The NSDI award is not Fonseca’s first for his work on tracing: he co-authored a paper on ‘pivot tracing’ that received a Best Paper award at the 2015 Symposium on Operating Systems Principles. That same year, Fonseca won an NSF CAREER Award for his work on ‘causal tracing’ to elucidate understanding of the performance of distributed systems. (Causal tracing covers a wide variety of tracing systems and frameworks, including X-Trace itself, as well as Dapper, Zipkin, HTrace, and many others.)
“It’s becoming increasingly difficult to understand how a system behaves, and, especially, how and why it fails,” said Fonseca. “Causal tracing is a technique that captures the causality of events across all components, layers and machines, and it eases the task of understanding complex distributed systems.”
Now a co-director of UC San Diego’s Center for Networked Systems (CNS), George Porter’s research encompasses the fields of computer networking, data-intensive computing and computer systems, with a specific focus on data center networking. “I work to reduce the barrier to developing, deploying and managing applications that are able to process massive amounts of data,” said Porter. “At the same time, we aim to ensure that the resulting systems are practical, low-cost and energy efficient.”

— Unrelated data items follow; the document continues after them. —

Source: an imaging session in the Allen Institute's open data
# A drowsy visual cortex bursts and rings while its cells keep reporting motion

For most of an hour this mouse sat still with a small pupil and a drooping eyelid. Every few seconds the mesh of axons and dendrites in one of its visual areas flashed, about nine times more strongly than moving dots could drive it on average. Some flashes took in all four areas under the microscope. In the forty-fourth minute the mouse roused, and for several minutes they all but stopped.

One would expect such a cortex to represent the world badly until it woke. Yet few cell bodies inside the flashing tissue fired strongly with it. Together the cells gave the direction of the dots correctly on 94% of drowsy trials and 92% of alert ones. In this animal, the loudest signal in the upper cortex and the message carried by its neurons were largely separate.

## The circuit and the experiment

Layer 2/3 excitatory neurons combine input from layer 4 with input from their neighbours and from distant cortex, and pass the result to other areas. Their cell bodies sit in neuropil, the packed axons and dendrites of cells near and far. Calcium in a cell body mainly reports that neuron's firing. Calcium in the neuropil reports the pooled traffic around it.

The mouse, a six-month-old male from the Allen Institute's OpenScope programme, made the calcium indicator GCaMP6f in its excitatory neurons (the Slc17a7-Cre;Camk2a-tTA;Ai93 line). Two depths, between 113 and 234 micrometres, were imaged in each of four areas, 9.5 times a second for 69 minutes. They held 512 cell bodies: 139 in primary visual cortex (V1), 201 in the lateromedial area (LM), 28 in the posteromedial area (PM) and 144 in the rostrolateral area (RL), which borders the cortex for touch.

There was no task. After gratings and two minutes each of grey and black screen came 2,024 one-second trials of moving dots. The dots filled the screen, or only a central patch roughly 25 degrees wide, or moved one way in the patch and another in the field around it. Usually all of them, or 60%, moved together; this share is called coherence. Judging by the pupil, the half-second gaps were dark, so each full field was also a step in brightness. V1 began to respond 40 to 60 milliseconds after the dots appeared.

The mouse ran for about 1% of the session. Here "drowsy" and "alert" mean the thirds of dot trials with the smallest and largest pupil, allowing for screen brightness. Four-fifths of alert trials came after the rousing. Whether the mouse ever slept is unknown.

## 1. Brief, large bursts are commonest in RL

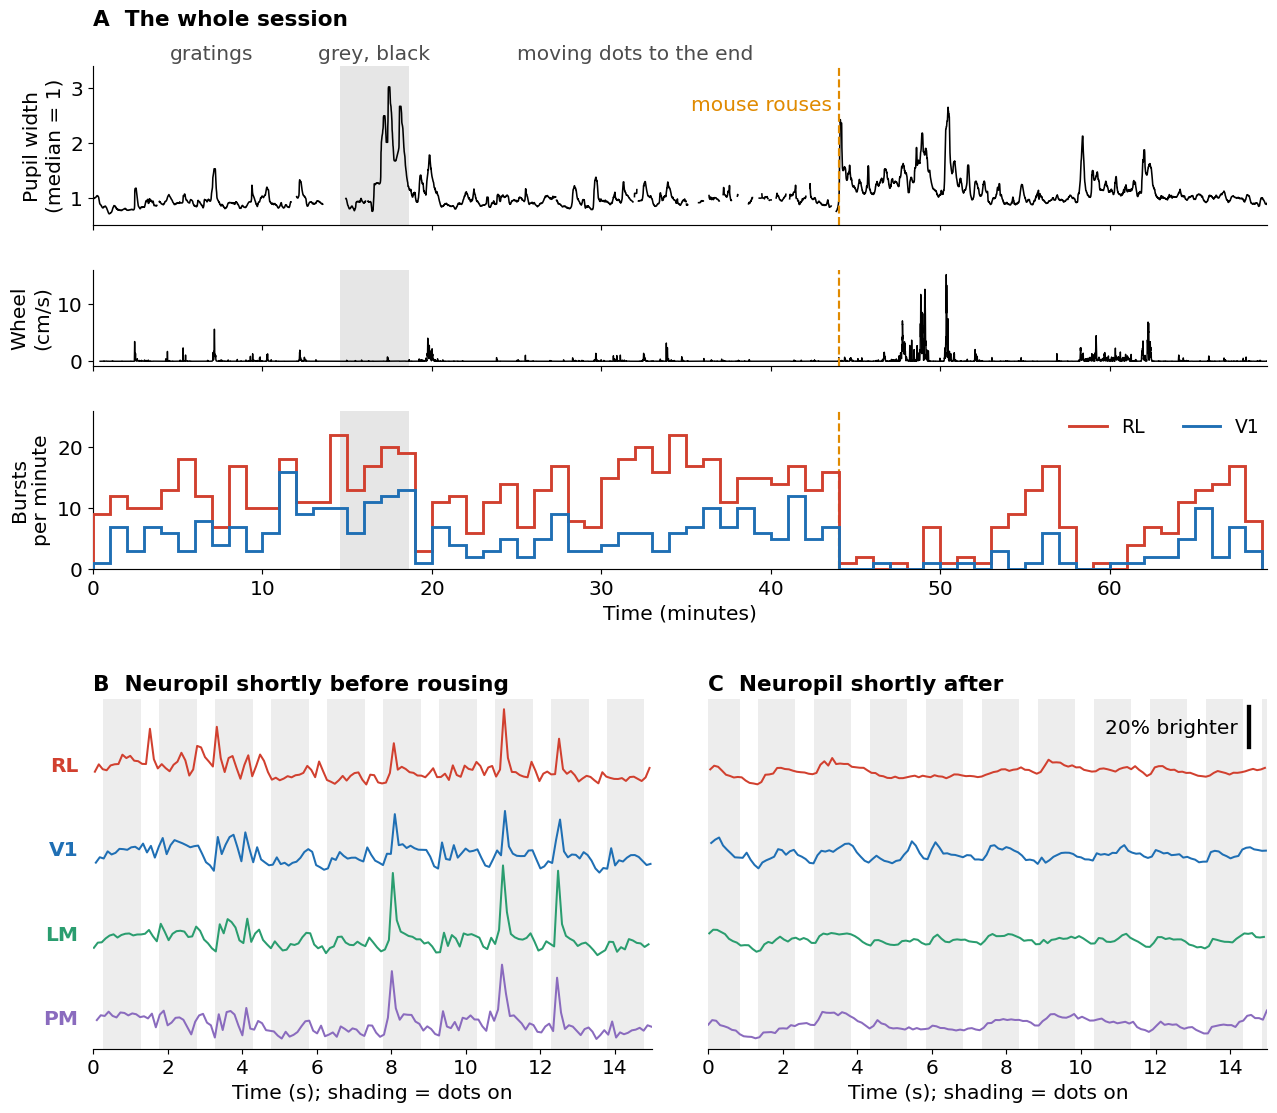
The neuropil of RL produced 750 bursts, counted as a brightening of more than 15% within a fifth of a second (panels A and B). That is 11 a minute, against 329 bursts in V1, 287 in LM and 245 in PM. The median RL burst was a 21% rise and the largest 62%, whereas the same tissue's average response to a full screen of dots peaked at about 2.3%. Bursts lasted about 0.14 seconds, near the microscope's limit. They were stronger in the upper plane of RL (26%) than in the lower (17%).

RL needed no stimulus to burst. It did so 16 times a minute on the grey screen and 22 on the black, and its rate was about the same while dots were showing as in the gaps. V1 differed: its bursts were four times likelier just after dot onset than later in the trial, so some were probably outsized visual responses.

Larger bursts reached further. V1 joined 13% of the smallest RL bursts and 72% of those above 30%. Overall, 59% of RL bursts crossed the threshold in RL alone and 13% did so in all four areas. The rare giants did not favour RL: bursts above 40% numbered 18 there and 22 in V1, where one reached 78%. Shared bursts peaked too close together to show which area led.

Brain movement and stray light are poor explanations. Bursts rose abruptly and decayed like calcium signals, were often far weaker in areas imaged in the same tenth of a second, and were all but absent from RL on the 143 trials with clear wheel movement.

Porter also received an NSF CAREER Award (in 2016) for work on a scalable multiplane data center network. He plans to demonstrate a hybrid electrical-optical network topology that will scale to hundreds of thousands of servers – at link rates reaching 1.6 terabits per second.
Meanwhile, the excitement surrounding tracing continues unabated. In 2017, for example, Amazon has released X-Ray, which offers distributed tracing for Amazon Web Services, and another company, Datadog, also released an end-to-end tracing product earlier this year.